**What to work on:** Exactly retype the lines of the material from its first line to the line with "Question the movie was meant to answer", including both.

**Data listing:**

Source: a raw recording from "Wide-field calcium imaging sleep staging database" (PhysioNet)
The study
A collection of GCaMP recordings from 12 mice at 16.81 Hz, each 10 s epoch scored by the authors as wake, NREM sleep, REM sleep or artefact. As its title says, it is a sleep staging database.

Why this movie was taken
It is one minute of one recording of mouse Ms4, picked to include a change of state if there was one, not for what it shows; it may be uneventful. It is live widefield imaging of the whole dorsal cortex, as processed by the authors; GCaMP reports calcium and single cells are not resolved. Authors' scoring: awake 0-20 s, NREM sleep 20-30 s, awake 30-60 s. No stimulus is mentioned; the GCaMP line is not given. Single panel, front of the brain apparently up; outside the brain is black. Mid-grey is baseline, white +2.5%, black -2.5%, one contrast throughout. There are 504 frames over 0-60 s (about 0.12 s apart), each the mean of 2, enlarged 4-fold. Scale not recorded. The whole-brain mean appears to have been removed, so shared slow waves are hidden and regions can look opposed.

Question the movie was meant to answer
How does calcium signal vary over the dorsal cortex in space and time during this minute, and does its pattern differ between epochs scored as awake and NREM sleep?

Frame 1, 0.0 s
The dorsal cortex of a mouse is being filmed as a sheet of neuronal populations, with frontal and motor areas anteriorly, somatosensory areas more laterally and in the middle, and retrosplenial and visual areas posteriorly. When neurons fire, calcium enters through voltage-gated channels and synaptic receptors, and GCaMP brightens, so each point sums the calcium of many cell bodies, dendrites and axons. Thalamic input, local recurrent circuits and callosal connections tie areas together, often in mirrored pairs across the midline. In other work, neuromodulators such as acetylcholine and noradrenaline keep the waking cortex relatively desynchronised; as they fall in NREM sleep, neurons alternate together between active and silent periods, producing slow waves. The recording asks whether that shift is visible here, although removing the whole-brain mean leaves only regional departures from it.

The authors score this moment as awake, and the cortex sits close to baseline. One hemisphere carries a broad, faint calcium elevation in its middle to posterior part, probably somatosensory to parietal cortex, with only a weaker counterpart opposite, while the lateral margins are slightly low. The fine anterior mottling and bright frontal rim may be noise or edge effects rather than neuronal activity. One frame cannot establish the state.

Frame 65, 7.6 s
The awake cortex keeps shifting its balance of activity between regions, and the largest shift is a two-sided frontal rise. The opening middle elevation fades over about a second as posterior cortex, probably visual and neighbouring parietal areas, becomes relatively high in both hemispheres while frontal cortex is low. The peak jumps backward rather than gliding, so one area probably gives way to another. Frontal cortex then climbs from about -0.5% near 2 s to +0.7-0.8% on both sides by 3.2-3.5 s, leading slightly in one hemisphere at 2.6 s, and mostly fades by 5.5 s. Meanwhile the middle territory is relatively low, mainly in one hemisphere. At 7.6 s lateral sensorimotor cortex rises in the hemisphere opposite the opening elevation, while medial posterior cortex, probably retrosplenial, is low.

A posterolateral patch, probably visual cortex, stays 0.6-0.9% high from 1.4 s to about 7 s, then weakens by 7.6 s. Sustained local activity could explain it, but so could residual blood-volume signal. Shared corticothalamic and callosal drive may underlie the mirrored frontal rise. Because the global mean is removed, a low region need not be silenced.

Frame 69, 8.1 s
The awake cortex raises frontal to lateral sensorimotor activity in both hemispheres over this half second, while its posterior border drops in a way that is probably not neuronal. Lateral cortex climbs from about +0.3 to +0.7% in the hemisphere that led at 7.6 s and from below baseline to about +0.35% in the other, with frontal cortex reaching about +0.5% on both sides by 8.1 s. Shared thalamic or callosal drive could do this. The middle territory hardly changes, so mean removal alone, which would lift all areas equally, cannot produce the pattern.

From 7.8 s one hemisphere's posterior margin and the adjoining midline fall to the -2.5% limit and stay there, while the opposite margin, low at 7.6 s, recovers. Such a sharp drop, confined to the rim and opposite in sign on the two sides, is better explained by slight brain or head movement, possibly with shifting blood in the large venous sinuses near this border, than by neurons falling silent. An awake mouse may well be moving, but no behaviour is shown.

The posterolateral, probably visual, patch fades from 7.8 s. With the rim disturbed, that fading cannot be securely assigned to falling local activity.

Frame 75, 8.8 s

**Exercise response:**
Source: a raw recording from "Wide-field calcium imaging sleep staging database" (PhysioNet)
The study
A collection of GCaMP recordings from 12 mice at 16.81 Hz, each 10 s epoch scored by the authors as wake, NREM sleep, REM sleep or artefact. As its title says, it is a sleep staging database.

Why this movie was taken
It is one minute of one recording of mouse Ms4, picked to include a change of state if there was one, not for what it shows; it may be uneventful. It is live widefield imaging of the whole dorsal cortex, as processed by the authors; GCaMP reports calcium and single cells are not resolved. Authors' scoring: awake 0-20 s, NREM sleep 20-30 s, awake 30-60 s. No stimulus is mentioned; the GCaMP line is not given. Single panel, front of the brain apparently up; outside the brain is black. Mid-grey is baseline, white +2.5%, black -2.5%, one contrast throughout. There are 504 frames over 0-60 s (about 0.12 s apart), each the mean of 2, enlarged 4-fold. Scale not recorded. The whole-brain mean appears to have been removed, so shared slow waves are hidden and regions can look opposed.

Question the movie was meant to answer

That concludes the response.